=== Try it ===
A faithful copy of the data below is required, leaving out every picture.

··· Information provided

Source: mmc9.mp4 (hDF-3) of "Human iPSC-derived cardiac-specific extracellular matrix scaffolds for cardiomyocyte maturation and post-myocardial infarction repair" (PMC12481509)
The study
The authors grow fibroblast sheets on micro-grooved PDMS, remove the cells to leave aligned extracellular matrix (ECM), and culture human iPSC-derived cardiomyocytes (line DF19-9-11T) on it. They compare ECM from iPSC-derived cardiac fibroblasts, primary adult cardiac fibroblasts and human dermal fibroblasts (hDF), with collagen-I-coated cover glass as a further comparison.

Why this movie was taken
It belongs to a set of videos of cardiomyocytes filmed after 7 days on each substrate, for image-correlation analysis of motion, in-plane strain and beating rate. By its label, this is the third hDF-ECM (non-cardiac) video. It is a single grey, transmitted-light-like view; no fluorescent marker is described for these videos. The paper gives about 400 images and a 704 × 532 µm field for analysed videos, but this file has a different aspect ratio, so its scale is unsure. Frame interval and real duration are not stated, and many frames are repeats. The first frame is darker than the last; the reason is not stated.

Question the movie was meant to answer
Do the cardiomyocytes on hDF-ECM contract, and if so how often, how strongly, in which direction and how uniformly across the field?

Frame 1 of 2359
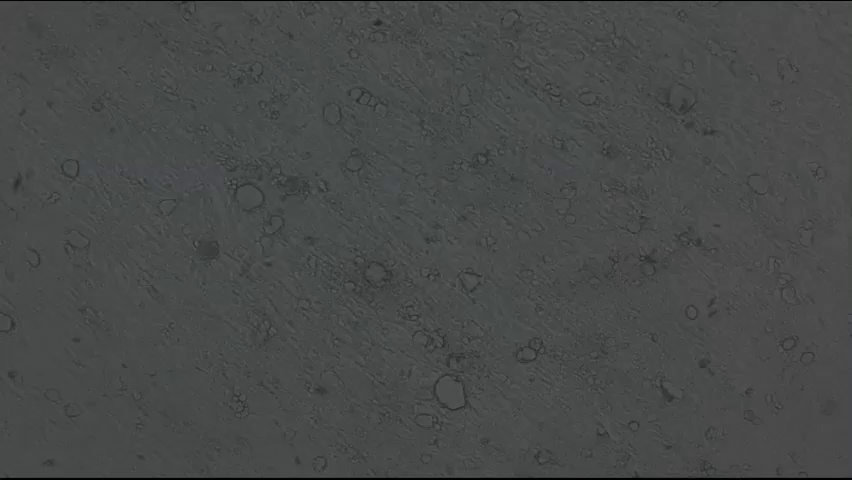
Human iPSC-derived cardiomyocytes have spent seven days on a decellularised matrix laid down by aligned dermal fibroblasts. Such cells usually beat without external pacing: a spontaneous action potential opens L-type calcium channels, calcium released from the sarcoplasmic reticulum binds troponin, and the sarcomeres shorten. Where gap junctions link neighbours, the impulse spreads and they contract together; integrins transmit the pull to the matrix, whose fibres can orient the cells and so the axis of shortening. The movie asks whether a non-cardiac matrix supports this, and how often, how strongly, in which direction and how evenly the cells beat.

The cells appear to form a nearly continuous layer, with fine, elongated texture running along a shared oblique axis over much of the field. That fits guidance by the aligned matrix, although without labels cell edges, myofibril bundles and underlying fibres cannot be told apart. Many smooth, round outlines, single or clustered, interrupt the layer; they could be vacuoles, blebs, rounded cells or small gaps. The scattered dark clumps are probably dead cells or debris left from seeding, so the layer is not uniform. One still image cannot show whether the cells are relaxed or contracted, or beating at all; displacement of this texture in later frames will have to show that.

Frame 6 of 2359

······

=== Answer to this exercise ===
Source: mmc9.mp4 (hDF-3) of "Human iPSC-derived cardiac-specific extracellular matrix scaffolds for cardiomyocyte maturation and post-myocardial infarction repair" (PMC12481509)
The study
The authors grow fibroblast sheets on micro-grooved PDMS, remove the cells to leave aligned extracellular matrix (ECM), and culture human iPSC-derived cardiomyocytes (line DF19-9-11T) on it. They compare ECM from iPSC-derived cardiac fibroblasts, primary adult cardiac fibroblasts and human dermal fibroblasts (hDF), with collagen-I-coated cover glass as a further comparison.

Why this movie was taken
It belongs to a set of videos of cardiomyocytes filmed after 7 days on each substrate, for image-correlation analysis of motion, in-plane strain and beating rate. By its label, this is the third hDF-ECM (non-cardiac) video. It is a single grey, transmitted-light-like view; no fluorescent marker is described for these videos. The paper gives about 400 images and a 704 × 532 µm field for analysed videos, but this file has a different aspect ratio, so its scale is unsure. Frame interval and real duration are not stated, and many frames are repeats. The first frame is darker than the last; the reason is not stated.

Question the movie was meant to answer
Do the cardiomyocytes on hDF-ECM contract, and if so how often, how strongly, in which direction and how uniformly across the field?

Frame 1 of 2359
Human iPSC-derived cardiomyocytes have spent seven days on a decellularised matrix laid down by aligned dermal fibroblasts. Such cells usually beat without external pacing: a spontaneous action potential opens L-type calcium channels, calcium released from the sarcoplasmic reticulum binds troponin, and the sarcomeres shorten. Where gap junctions link neighbours, the impulse spreads and they contract together; integrins transmit the pull to the matrix, whose fibres can orient the cells and so the axis of shortening. The movie asks whether a non-cardiac matrix supports this, and how often, how strongly, in which direction and how evenly the cells beat.

The cells appear to form a nearly continuous layer, with fine, elongated texture running along a shared oblique axis over much of the field. That fits guidance by the aligned matrix, although without labels cell edges, myofibril bundles and underlying fibres cannot be told apart. Many smooth, round outlines, single or clustered, interrupt the layer; they could be vacuoles, blebs, rounded cells or small gaps. The scattered dark clumps are probably dead cells or debris left from seeding, so the layer is not uniform. One still image cannot show whether the cells are relaxed or contracted, or beating at all; displacement of this texture in later frames will have to show that.

Frame 6 of 2359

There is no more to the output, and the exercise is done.